New Jersey Records Second Most Cases of Coronavirus


By Naila Dasilva and Emma Arango

COVID-19 has taken more than 23,000 lives since its first appearance in the United States on March 3rd of 2020. There have been more than 580,000 cases in the United States with New Jersey being the second state with the most cases. New Jersey has 61,850 recorded cases, 92 have since recovered and over 2,350 have died from this virus. 

In Passaic County alone there have been 5,590 cases with 131 deaths. There have been no recorded recoveries in the county as of Monday, April 13th. 

In Wayne, there have been 554 recorded cases of the coronavirus and 21 deaths. A drive-thru testing center is being held at William Paterson in Wayne for any Passaic County resident.
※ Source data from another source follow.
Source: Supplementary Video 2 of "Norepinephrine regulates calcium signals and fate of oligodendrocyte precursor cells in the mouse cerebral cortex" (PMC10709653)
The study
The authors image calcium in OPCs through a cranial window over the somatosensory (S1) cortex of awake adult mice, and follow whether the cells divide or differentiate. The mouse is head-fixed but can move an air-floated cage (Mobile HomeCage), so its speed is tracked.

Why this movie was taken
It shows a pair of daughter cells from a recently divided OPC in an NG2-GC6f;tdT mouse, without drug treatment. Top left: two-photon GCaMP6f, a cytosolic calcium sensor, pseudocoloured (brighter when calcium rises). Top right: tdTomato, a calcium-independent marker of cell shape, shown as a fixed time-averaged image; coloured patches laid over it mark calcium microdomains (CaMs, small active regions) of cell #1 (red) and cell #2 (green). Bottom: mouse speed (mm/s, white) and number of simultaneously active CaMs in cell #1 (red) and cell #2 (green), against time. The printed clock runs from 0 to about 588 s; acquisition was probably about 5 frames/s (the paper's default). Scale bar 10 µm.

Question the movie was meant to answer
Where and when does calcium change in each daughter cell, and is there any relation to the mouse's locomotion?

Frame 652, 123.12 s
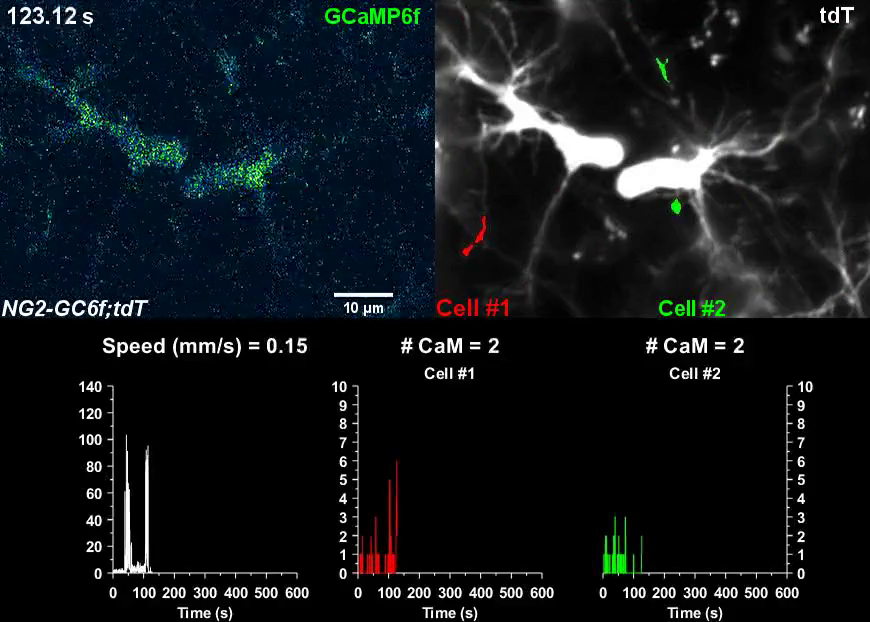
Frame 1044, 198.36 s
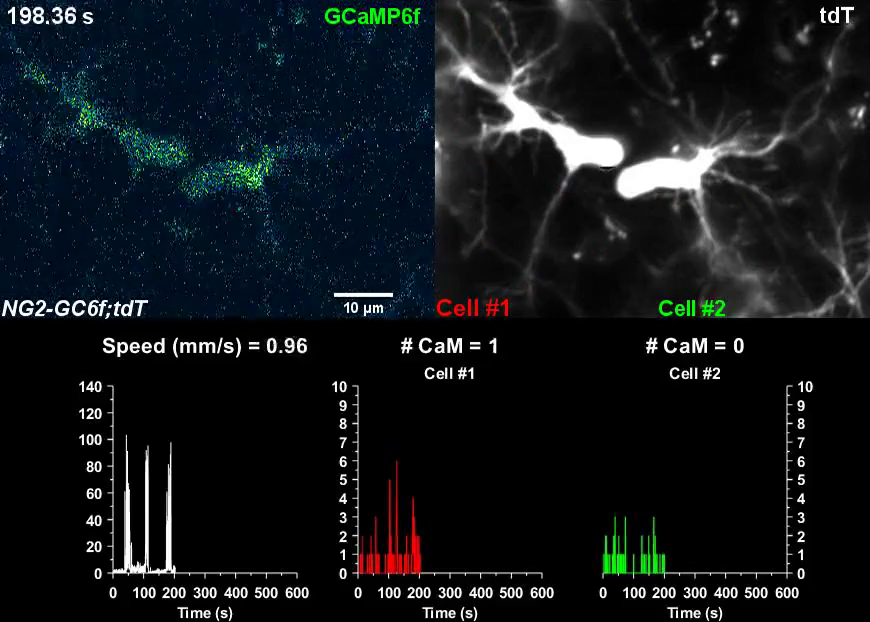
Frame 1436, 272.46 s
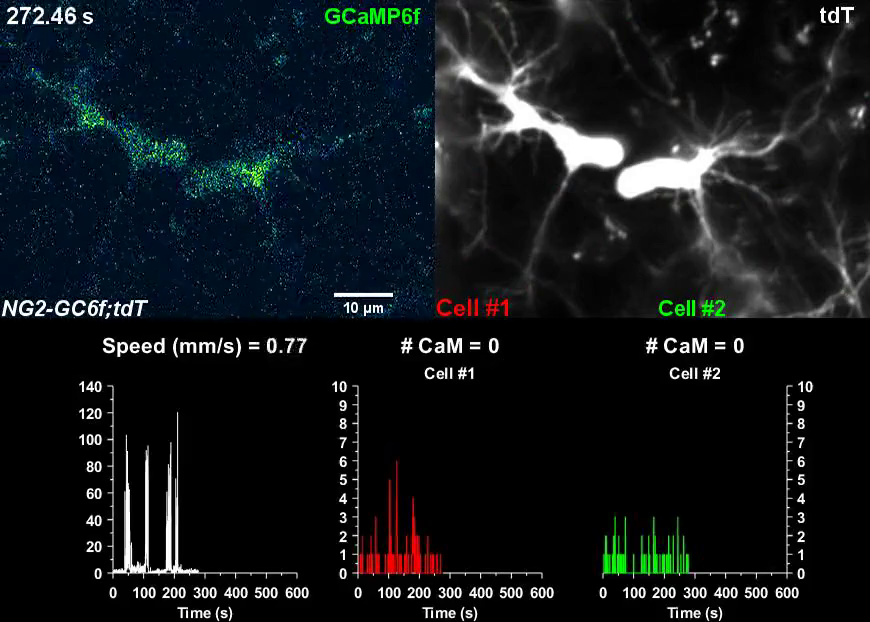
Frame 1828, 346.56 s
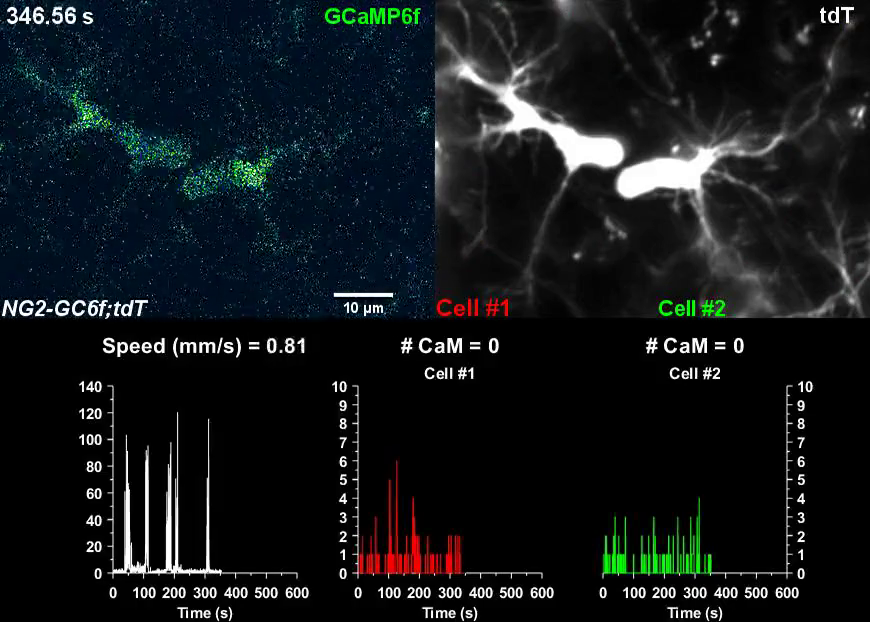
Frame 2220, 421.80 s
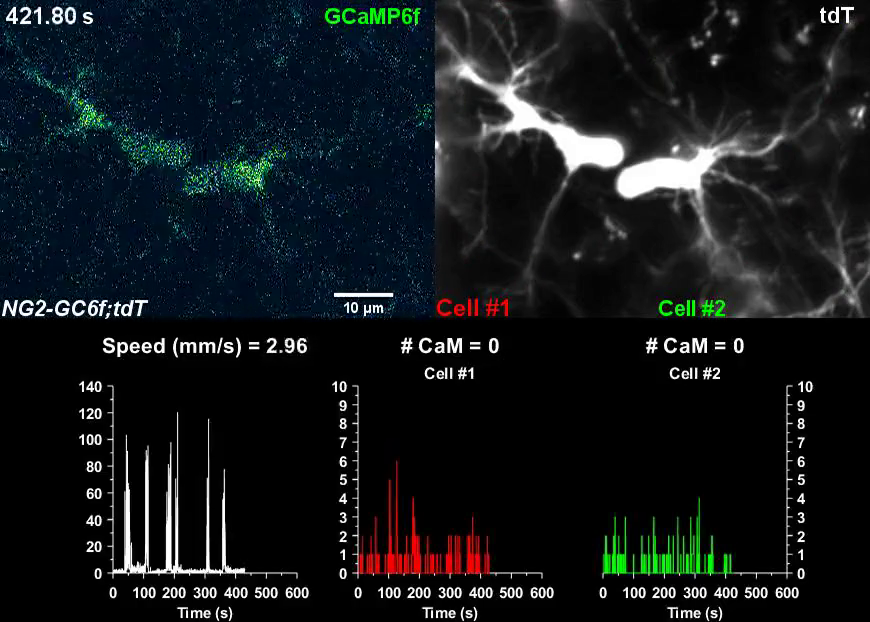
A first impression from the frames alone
One segment of cell #2's process holds calcium raised for about a minute and is mostly missed by the microdomain count. The notes measure a GCaMP6f rise of about 20–40% from about 268 to 326 s that neighbouring segments do not share. The process is marked at 285.00 s, and its signal is still visible at 319.20 s when cell #2 reads 0. Most marked events in this pair are much briefer. The rise starts about 30 s before the fifth run and outlasts it, so running did not start it. Inference: sustained entry, store-linked refilling or prolonged local input could keep one compartment raised. A detector tuned to brief transients or using a sliding baseline could miss such a mode. Slow focus drift could exaggerate it.

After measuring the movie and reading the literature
Minute-long calcium rise in one glial process
In one newly born daughter of a dividing oligodendrocyte precursor cell, one 5 to 9 micrometre stretch of a branch kept its calcium-sensor brightness nearly doubled for about 57 seconds, once in ten minutes and beginning at rest, while the authors' detector logged only about 10 seconds of it.

This rests on one event in one segment of one of two sister cells. The decisive test, tdTomato in that segment over time, cannot be run because the movie shows only an average. No test of mechanism is possible.

What is seen: about 10 um beyond the far pole of cell #2, a stretch of process brightens abruptly at 268-270 s and returns to baseline at about 327 s. The background-subtracted rise is about 85-88%; the reader's 20-40% fits the value without subtraction. In the authors' marked region, 44 of 50 samples are above the usual range. The trace is lumpy, so one plateau or a dense train of events both fit.

The rise is local but graded. Soma, pole, proximal process and another process are flat; the adjoining stretch rises 29%. The distal edge is uncertain because the process is dim there. Image position is steady and nine references predict no rise, but the proximal profile widens by about 20% and the distal centre shifts 0.65 px, so thickening or local focus change stays open. A looser filter finds a bigger rise on cell #1's thick branch during the first run, so size alone is not special.

Running did not start it: the fifth run appears about 31 s later. A step up at that run is possible.

The display marks the segment in 9 of about 50 raised samples, from 279 to 290 s. Supplementary Fig. 2n, evidently this recording, has the same short bar. Methods describe detrending, tdTomato subtraction, a 5-z peak and a 1-z end. Why the rest is unmarked is unknown; near the run it may be a correct tdTomato subtraction. My imitation did not reproduce the marks.

Long local events are already in this dataset. Supplementary Fig. 2m, the OPC before division, has a few microdomains active for up to about 50 s at rest. The text gives a mean near 1.3 s and the histogram groups everything above 4 s.

In other movies, 0 of 4 show a clear spontaneous repeat; Video 3 has 3 weak candidates, and all 8 hits in Videos 6 and 7 follow phenylephrine. Only one other in vivo OPC was available. Store-linked local transients are known in cultured oligodendrocytes, but nothing here links them to this event.

Verdict: the brightness change is confirmed; that it is calcium is likely; its cause is untested. It is a further case of a slow event already plotted in the supplement.

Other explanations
1. Train of brief transients rather than one plateau (about 40% within the calcium reading). For: three peaks. Against: 5.7-s means stay raised. Needs full-rate data.
2. Local focus tilt (about 10%). For: process dims beyond the segment, a debris spot brightens, small distal centroid shift. Against: references flat, onset not at a run.
3. Transient thickening or passing material (about 12%). For: about 20% widening proximally; no tdTomato over time. Against: no widening distally where the rise is largest; full return; part accepted after tdTomato subtraction. A brighter out-of-focus halo could also widen the profile.
4. Video, compression or colour-map artefact (under 3%). Against: single place over about 50 samples with steady background.
5. Running as the trigger of onset: against, onset precedes the run by about 31 s. A boost at run 5 is possible, 1 of about 9 plotted runs; the segment stays flat at the others.

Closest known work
PMC10709653 (source, opened): nearest. Supplementary Fig. 2m shows local events of roughly 10-50 s in the mother OPC and 2n a shortened bar for this very event. Left as new: only the full 57-s extent in one segment and that 9 of about 50 raised samples are marked.
PMC7438061 (opened by passages): spontaneous local transients in processes of cultured rat oligodendrocytes, needing store-operated entry and store release. Differs: culture, no neurons; durations not found in passages read.
PMC5052029 (abstract only): synaptic input gives global and dendritic calcium signals in NG2 cells; rapid and evoked.
PMC5585307 (abstract only): store-operated entry in optic-nerve glia; mechanism lead only.
Coverage was limited to 10 or fewer open-literature searches.

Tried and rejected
Whole-field lateral motion and shared brightness or focus change did not explain the rise. Running as trigger of onset, and whole-cell elevation, rejected. Sliding baseline as cause of the miss: not what Methods describe. Imitation of the 5-z rule failed to reproduce even the marked part. Video 3 candidates judged weak. Local thickening could not be rejected, given the proximal widening.

You must have a prescription from a doctor in order to get tested. 

“If you are out and about, and you see someone near you, the best thing to do is to assume they have the virus and make sure you’re taking necessary precautions,” said Wayne Mayor Scott Vergano.

Governor Cuomo of New York stated “the worst is over” after the estimated peak of the virus had passed. Scientists and health officials expected the worst of the Coronavirus to pass for the tri-state area by Easter weekend. 

Governor  Phil Murphy also announced that professionals have confirmed that the curve is flattening. From Sunday to Monday the percentage increase in positive cases was four percent, the lowest it’s been since the first case.

“While the curve is undeniably now flattening, it is still rising. We have got to hit that plateau and then aggressively bring it down,” stated Governor Murphy.

The CDC reminds people the most effective way to stay safe from the virus is to avoid touching your eyes, nose, and mouth, stay home when you are sick, cover your cough or sneeze with a tissue, then throw the tissue in the trash.

Clean and disinfect frequently touched objects and surfaces using a regular household cleaning spray or wipes, and of course wash your hands often with soap and water for at least 20 seconds, especially after going to the bathroom, before eating, after blowing your nose, coughing, or sneezing.